Institute of Health Policy, Management and Evaluation, University of Toronto, Toronto, Ontario, Canada.
BMJ Open. 2017 Dec 12;7(12):e017956. doi: 10.1136/bmjopen-2017-017956.
To examine the influence of patient-level sociodemographic factors on the incidence of hospital readmission within 30 days among medical patients in a large Canadian metropolitan city.
Prospective cohort study.
Patients admitted to the General Internal Medicine service of an urban teaching hospital in Toronto, Canada participated in a survey of sociodemographic information.

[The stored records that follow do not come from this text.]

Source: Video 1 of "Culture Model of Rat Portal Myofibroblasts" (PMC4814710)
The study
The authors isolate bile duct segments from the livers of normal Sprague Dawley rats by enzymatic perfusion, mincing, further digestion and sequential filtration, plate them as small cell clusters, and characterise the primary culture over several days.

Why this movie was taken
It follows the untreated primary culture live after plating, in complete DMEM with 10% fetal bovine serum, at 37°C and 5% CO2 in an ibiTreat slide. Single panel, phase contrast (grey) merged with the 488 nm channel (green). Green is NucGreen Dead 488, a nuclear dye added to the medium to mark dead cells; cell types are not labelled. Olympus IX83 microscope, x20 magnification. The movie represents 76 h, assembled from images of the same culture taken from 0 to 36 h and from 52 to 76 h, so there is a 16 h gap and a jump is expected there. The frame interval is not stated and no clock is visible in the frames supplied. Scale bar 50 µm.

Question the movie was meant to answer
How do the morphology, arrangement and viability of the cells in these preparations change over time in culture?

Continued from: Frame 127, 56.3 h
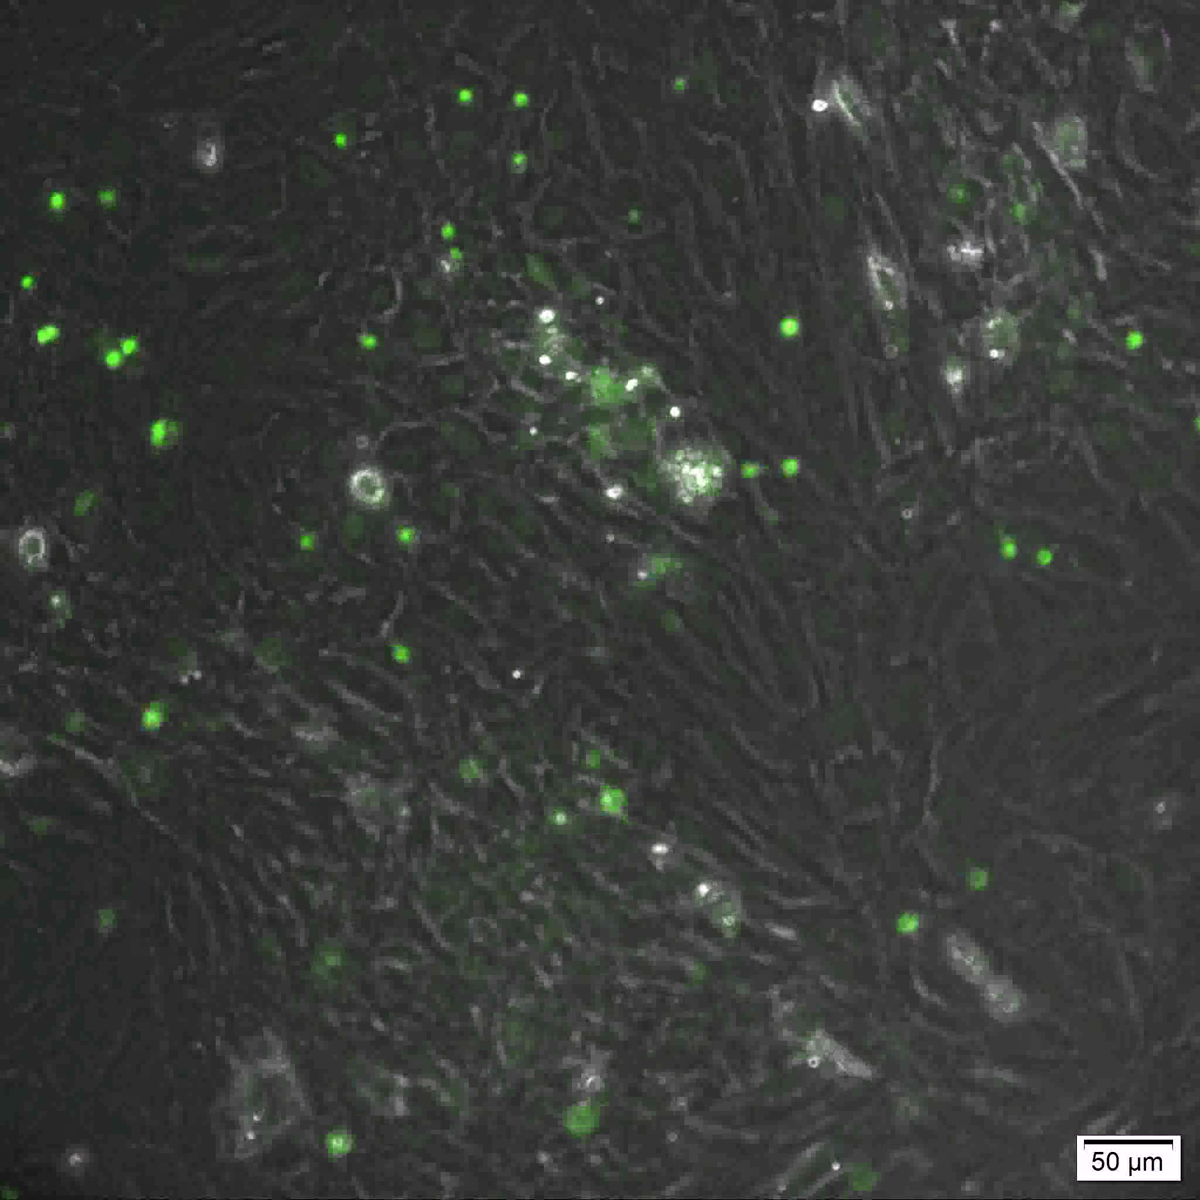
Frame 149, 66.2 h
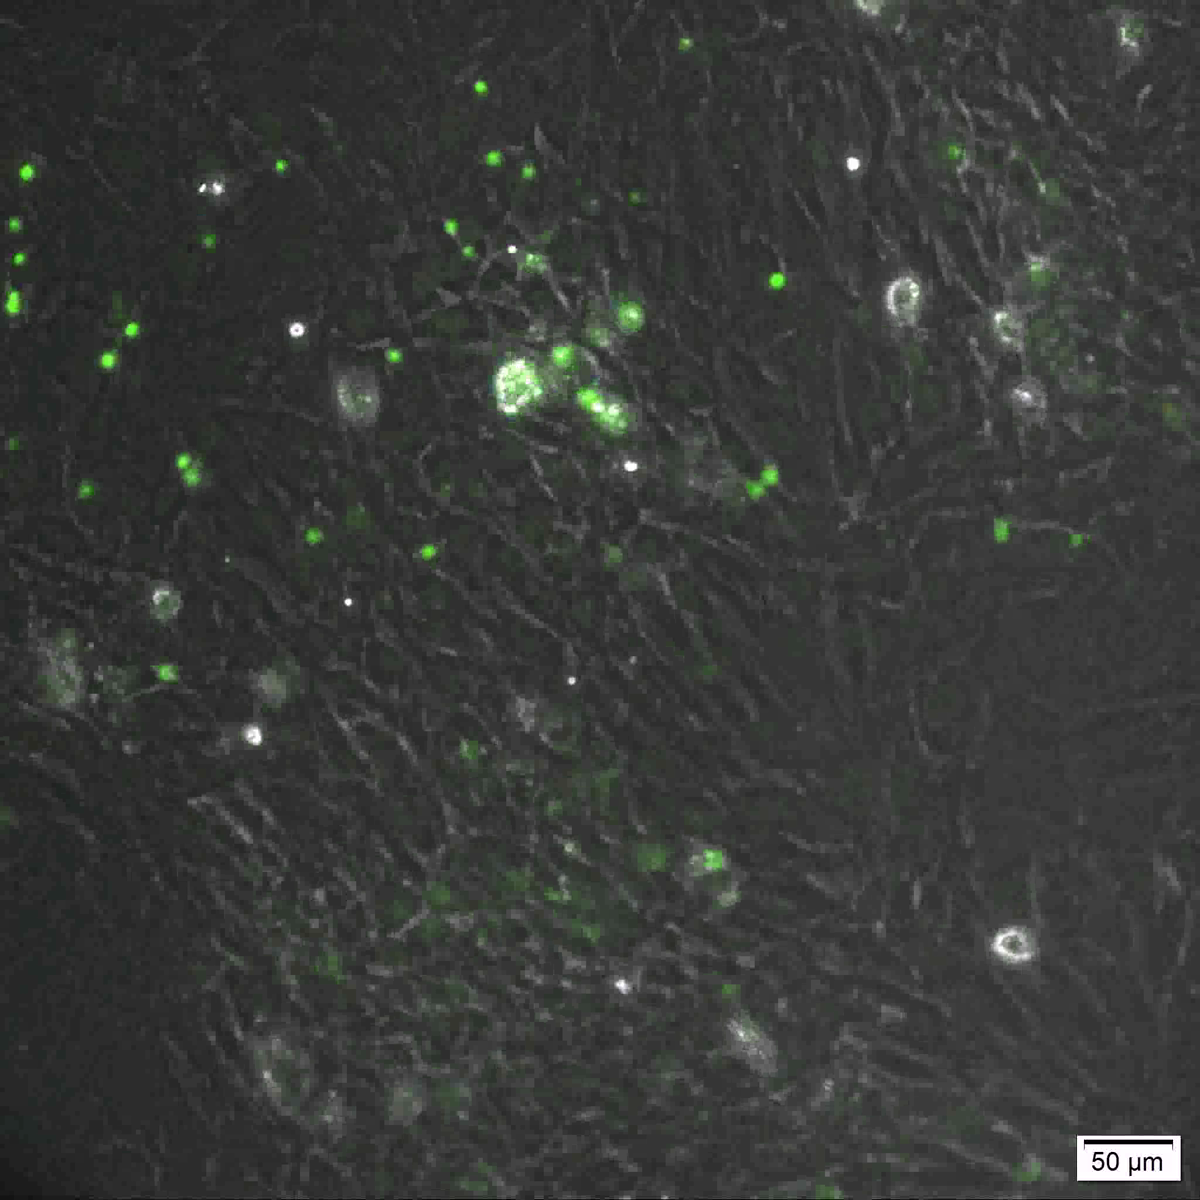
Clearance of the dead now concentrates around the central cluster's remains, which strengthens the case for phagocytes there. The large granular cell noted earlier moves off from 56.8 h, leaving a flatter granular body behind, so two cells may have overlapped there. It changes course repeatedly among the fragments. By 61.2 h NucGreen-marked bodies ring it, and the refractile trail thins. By 63.0 h some of its bright granules are labelled, and at 66.2 h it is a compact ball with only a few marked bodies beside it. Macrophage-like engulfment fits best, but this cell could be dying itself, or dead cells could be sticking to it.

The rounded cell to its left, apparently the one that took up the marked pair, still largely excludes the dye. It flattens by 61.2 h, elongates, then rounds again after moving about 50 µm without dividing. Near the lower-right margin, a cell where the earlier division occurred spreads, then rounds and turns refractile, so rounding alone need not mean death or mitosis.

Discrete dead cells disappear from the lower left while many at the upper left persist. The total barely changes, at about 40–45, partly because the central debris separates into distinct bodies, and there is no new wave of death. The aligned spindle layer remains, without a cobblestone epithelium.

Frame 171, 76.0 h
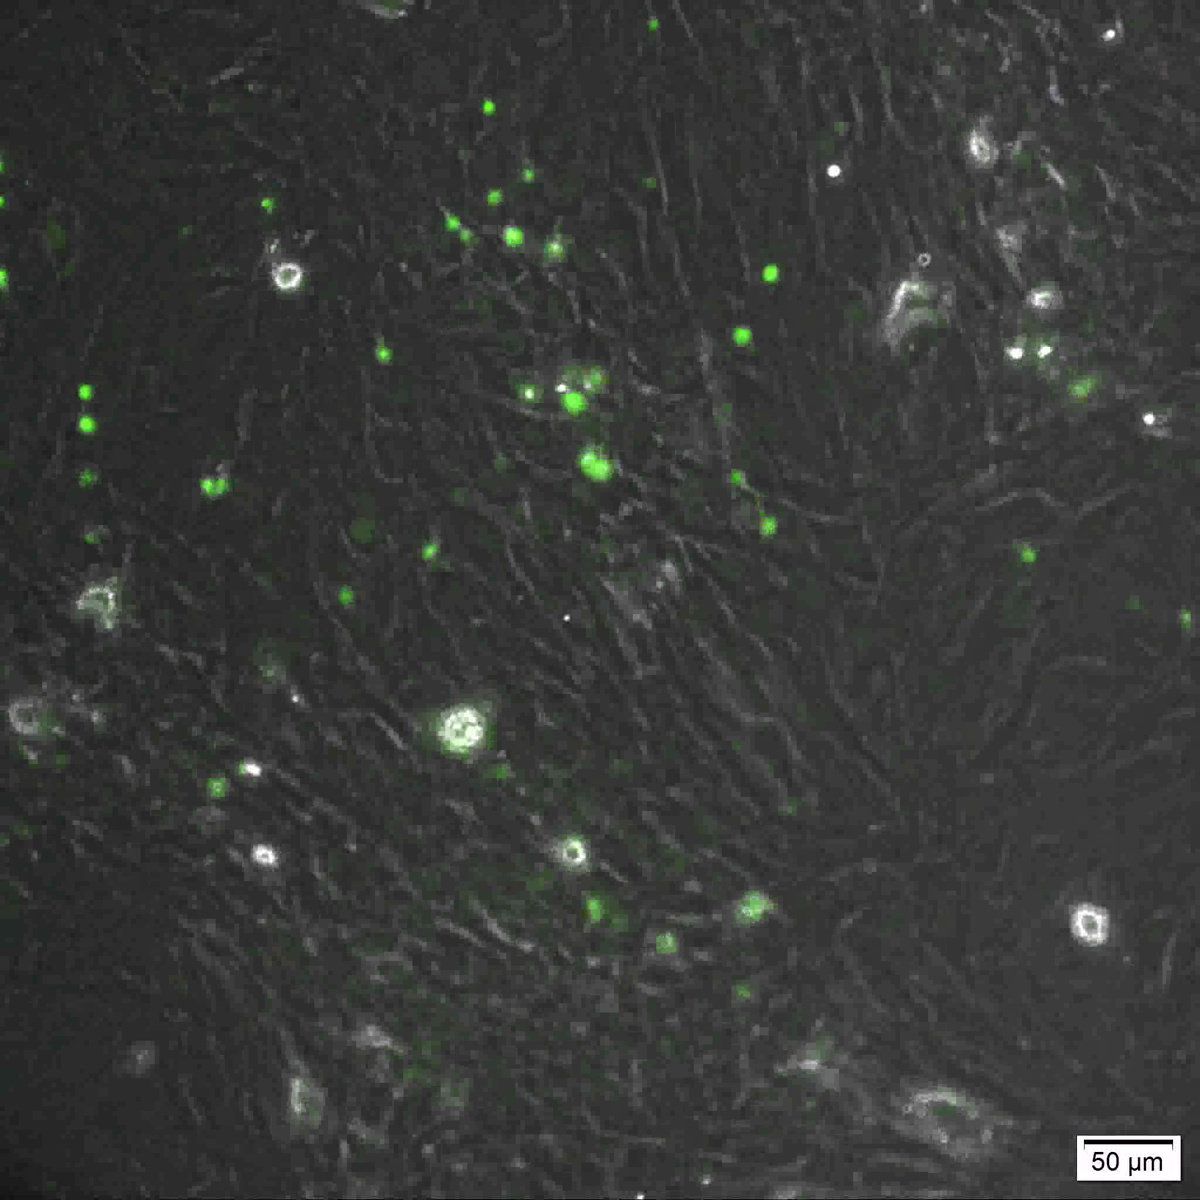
The large granular cell now behaves like a live, roaming phagocyte. It works among the central cluster's dead cells until about 71 h, then leaves on a winding path of roughly 300 µm, ending about 200 µm away by 76.0 h, while dead cells near its route barely move. It can be followed without a break. A small NucGreen-marked body trails from it at 72.4–72.9 h and is no longer separate by 73.3 h, perhaps taken up or lost from view. It then lingers beside another dead cell at 73.3–74.2 h but moves on and leaves it in place, so contact does not always end in engulfment. This sustained movement argues against my earlier idea that it might be dying; label within it is best explained by engulfment. A macrophage is probable but unproven.

Two dye-excluding cells, at the upper left and lower right, alternate between round and flat without dividing, and both end rounded, so their rounding reflects changing adhesion.

The central debris shrinks to a few bodies, with no new wave of death. The survivors end as an aligned, spindle-shaped layer, probably fibroblast-like, without a cobblestone biliary epithelium or visible duct.

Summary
Bile duct cells normally survive through contacts with matrix and neighbours, which isolation disrupts. I quote labelled times; before the gap they run late by up to 10 h, and after it early by up to about 5.5 h, shrinking to zero at the end. At 0 h, four compact clusters hold rounded cells, few marked by NucGreen. Over the next 20 h many cells lose membrane integrity, probably from isolation damage or anoikis, while survivors attach, first in the central cluster at about 7 h. From about 20 h spindle-shaped or branched cells move out of the mounds, and all four clusters are spreading by 34 h. Adhesion and actomyosin traction probably flatten the mounds and carry dead cells apart on living ones, with no new wave of death by 46.0 h. Across the unfilmed interval, between 46.0 and 46.5 h, a nearly continuous, already aligned living layer replaces the mounds. It persists to 76 h; cells in it divide at least occasionally, marked cells become sparser, and probably phagocytic cells move over it.

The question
The movie answers this partly. Morphology and arrangement are clear: round cells in compact clumps (0 h) give rise to spindle-shaped outgrowths (27.3 and 40.7 h), then a nearly confluent, aligned layer (46.5 to 76 h). No lasting cobblestone epithelium or duct appears. Viability is less clear. Early death is extensive, yet survivors occupy almost the whole substrate; fewer marked cells later means dead material was lost or cleared, not that cells recovered. Mounds hide their interiors, and the gap conceals confluence and most of the drop in label. Without lineage markers, the movie cannot separate fibroblast overgrowth from cholangiocytes changing shape; freshly isolated mouse cholangiocytes expand poorly in culture (PMC12819578), which makes overgrowth plausible.

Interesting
First, living cells clear the dead. A rounded cell covers a marked pair, whose label fades to background (48.3–55.4 h) while free dead cells nearby stay bright; I am fairly confident this is engulfment. A large granular cell gathers marked bodies near the central remains, then travels to a point about 200 µm away (71–76 h), passing one dead cell without removing it. Both could be co-isolated macrophages, but this is less certain. CD68 staining and a pH-sensitive label on dead cells would test engulfment; macrophage depletion would test its importance.

Second, heavily labelled mounds yield vigorous outgrowth (left cluster, 28.6–34 h), so surface death probably masks living cells. I am fairly confident. Confocal imaging with live and dead dyes would measure survival by depth.

Third, closely packed polygonal outlines near the central cluster (46.5 h) become indistinct by 56.3 h. Epithelial cells might be overgrown or become mesenchymal-like; my confidence is low because detail softens across the whole field. Staining for CK19, E-cadherin, vimentin and α-SMA over time, with cholangiocyte lineage tracing, would distinguish these; EdU would show which cells proliferate beyond the one clear division (55.0–56.3 h).

Patients were not surveyed if deemed medically unstable, receiving care in medical/surgical step-down beds or were isolated for infection control. Included in the final analysis was a diverse cohort of 1427 adult, non-palliative, patients who were discharged home.
Thirteen patient-level sociodemographic variables were examined in relation to time to unplanned all-cause readmission within 30 days. Illness level was accounted for by the following covariates: self-perceived health status, previous hospital utilisation, primary diagnosis case mix group, Charlson Comorbidity Index score and inpatient length of stay.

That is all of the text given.